The roots of search
Web users now depend on the search functions to navigate their way to information: be it mission-critical market data or family history - but the mechanics of search technology pre-date the advent of the Internet.
Seek… and shall ye find?
Search might seem to be one of the key information technologies of the future. But it has its roots firmly in the past. Even the most advanced search engines owe a lot to the probability theory developed by reverend Thomas Bayes in the 18th century. And the key technology employed in many of the search engines running today borrow much from work on the first successful software built more than 30 years ago.
At the core of most search engines is the concept of word frequency: words that pop-up more regularly in a document tend to score more highly in rankings when a user searches. However, there are common words that are found frequently in lots of documents. Words like those are not very useful in finding the document you want.

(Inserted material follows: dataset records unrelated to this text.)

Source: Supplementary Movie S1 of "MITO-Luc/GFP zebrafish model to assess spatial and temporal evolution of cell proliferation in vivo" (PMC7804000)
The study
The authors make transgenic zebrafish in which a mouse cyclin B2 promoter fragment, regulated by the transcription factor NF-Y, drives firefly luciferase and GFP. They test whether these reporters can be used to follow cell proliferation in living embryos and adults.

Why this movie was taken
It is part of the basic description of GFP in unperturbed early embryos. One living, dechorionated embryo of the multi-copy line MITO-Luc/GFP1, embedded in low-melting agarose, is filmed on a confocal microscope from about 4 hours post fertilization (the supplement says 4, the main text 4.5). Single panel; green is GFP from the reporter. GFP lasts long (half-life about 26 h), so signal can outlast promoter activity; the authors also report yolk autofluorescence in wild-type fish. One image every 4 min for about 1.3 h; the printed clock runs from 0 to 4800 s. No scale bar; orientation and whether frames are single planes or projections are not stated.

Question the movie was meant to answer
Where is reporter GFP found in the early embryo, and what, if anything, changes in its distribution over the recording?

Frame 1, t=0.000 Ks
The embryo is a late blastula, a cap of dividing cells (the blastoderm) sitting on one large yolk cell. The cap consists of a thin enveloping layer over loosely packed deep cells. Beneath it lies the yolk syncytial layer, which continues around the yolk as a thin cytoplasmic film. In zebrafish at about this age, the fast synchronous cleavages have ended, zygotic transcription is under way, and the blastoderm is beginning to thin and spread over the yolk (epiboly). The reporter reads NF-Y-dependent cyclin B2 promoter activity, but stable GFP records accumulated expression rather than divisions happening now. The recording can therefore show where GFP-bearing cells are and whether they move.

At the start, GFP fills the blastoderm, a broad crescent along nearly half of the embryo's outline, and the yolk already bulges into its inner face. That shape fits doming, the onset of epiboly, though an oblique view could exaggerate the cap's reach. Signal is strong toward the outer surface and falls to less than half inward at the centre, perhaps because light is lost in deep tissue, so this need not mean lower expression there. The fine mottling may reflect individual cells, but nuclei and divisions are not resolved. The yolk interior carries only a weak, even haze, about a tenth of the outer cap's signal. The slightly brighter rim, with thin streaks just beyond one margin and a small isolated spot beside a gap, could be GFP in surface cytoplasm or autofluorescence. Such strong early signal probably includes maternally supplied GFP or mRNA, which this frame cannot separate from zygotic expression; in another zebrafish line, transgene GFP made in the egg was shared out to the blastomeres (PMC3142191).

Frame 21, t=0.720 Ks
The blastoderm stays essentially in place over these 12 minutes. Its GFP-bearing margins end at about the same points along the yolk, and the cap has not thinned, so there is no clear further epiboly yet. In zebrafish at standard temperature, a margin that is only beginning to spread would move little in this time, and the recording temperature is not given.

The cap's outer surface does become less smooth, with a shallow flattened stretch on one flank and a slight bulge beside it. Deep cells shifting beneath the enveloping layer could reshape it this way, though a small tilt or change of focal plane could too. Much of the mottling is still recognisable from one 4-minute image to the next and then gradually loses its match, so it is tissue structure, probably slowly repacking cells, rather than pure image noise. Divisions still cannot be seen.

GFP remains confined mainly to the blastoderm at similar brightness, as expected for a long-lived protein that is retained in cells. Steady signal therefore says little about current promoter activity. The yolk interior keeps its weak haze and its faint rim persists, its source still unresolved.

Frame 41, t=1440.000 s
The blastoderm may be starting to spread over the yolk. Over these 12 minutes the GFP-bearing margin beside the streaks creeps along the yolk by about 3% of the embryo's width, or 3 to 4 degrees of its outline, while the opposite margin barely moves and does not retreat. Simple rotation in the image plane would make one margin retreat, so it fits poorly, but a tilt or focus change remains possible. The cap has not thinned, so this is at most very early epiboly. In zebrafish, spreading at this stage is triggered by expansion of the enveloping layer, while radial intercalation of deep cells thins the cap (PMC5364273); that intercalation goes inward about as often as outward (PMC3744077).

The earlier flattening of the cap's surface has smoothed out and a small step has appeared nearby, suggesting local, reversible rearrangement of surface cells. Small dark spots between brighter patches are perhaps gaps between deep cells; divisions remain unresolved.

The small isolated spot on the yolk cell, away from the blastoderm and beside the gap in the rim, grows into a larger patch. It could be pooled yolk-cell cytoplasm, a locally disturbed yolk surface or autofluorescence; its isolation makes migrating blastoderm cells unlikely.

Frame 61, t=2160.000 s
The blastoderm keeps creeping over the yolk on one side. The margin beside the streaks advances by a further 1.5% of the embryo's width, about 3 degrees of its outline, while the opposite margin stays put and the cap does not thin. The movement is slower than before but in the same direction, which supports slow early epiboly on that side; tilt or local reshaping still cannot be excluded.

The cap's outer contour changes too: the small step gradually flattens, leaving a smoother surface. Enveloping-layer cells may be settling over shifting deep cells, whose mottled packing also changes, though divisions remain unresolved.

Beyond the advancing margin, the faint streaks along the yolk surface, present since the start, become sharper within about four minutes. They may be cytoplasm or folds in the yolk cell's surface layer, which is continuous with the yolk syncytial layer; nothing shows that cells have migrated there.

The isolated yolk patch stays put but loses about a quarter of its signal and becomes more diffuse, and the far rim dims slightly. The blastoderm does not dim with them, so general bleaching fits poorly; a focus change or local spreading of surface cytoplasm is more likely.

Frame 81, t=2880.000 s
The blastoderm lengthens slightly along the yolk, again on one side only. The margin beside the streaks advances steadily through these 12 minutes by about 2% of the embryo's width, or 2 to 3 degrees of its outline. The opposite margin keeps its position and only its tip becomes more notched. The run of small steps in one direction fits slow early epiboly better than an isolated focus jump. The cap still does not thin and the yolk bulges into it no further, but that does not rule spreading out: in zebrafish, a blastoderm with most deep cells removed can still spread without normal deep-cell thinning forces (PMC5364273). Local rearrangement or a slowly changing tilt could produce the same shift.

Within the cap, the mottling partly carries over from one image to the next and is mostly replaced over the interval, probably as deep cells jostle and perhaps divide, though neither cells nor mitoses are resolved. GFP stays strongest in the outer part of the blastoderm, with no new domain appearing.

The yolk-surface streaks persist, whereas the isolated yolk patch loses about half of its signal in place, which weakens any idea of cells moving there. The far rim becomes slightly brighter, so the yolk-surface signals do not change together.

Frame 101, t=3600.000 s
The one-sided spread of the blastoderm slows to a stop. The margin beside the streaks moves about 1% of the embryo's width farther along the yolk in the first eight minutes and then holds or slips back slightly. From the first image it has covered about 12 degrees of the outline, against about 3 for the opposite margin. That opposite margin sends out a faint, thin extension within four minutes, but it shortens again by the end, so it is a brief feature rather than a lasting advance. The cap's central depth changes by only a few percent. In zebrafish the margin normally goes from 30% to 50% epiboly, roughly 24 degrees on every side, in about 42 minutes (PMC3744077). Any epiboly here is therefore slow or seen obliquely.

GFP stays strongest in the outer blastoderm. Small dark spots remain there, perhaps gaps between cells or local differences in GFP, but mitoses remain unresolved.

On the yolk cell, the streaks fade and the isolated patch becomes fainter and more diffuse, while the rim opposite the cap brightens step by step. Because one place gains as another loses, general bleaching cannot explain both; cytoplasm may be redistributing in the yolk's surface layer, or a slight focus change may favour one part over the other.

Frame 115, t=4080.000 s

So, the approach developed by Karen Spärck Jones and Stephen Robertson in the 1970s was to eliminate these words from the running, and concentrate on words that are not commonly found. By combining term frequency with inverse document frequency, as the key terms are known, you can calculate the importance of a word to the document.

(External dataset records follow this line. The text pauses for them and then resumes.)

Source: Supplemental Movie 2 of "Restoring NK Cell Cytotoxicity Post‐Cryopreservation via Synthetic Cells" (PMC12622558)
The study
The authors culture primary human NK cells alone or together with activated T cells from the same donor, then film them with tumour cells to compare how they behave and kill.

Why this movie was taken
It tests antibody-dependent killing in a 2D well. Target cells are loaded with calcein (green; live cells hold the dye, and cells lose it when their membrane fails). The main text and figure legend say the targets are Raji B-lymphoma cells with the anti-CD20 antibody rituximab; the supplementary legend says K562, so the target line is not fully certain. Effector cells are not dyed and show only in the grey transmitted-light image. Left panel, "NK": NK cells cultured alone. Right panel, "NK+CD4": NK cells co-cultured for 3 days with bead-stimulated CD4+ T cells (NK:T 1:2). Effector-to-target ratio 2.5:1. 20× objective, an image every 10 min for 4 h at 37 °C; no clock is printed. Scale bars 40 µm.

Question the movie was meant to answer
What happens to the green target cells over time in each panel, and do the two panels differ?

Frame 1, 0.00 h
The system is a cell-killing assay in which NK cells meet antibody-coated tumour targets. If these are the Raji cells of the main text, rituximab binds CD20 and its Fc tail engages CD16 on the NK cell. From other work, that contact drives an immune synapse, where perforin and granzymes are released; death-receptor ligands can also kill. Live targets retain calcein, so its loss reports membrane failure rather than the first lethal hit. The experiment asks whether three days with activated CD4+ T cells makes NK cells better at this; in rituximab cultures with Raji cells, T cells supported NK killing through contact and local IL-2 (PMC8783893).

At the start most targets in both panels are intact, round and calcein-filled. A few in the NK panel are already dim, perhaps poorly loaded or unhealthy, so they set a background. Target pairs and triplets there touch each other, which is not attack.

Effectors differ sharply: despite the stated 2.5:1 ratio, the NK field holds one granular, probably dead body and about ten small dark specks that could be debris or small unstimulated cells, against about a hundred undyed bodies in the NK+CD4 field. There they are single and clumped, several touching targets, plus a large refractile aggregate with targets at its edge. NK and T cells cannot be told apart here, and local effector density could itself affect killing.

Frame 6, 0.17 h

More advanced techniques, approaches that autonomy chief mike Lynch calls 'keyword plus', refine the calculation based on where the text lies. If the key words are all in the title, then that document could be given a much higher rank to situations where the words are scattered throughout a large document.
Large documents can present near pathological cases for search engines. The worst ones, reckons Charlie Hull of Lemur consulting, are the enormous reports put together by councils. One way around that is to break the document down into sections or pages and then compute the relative term frequencies for those.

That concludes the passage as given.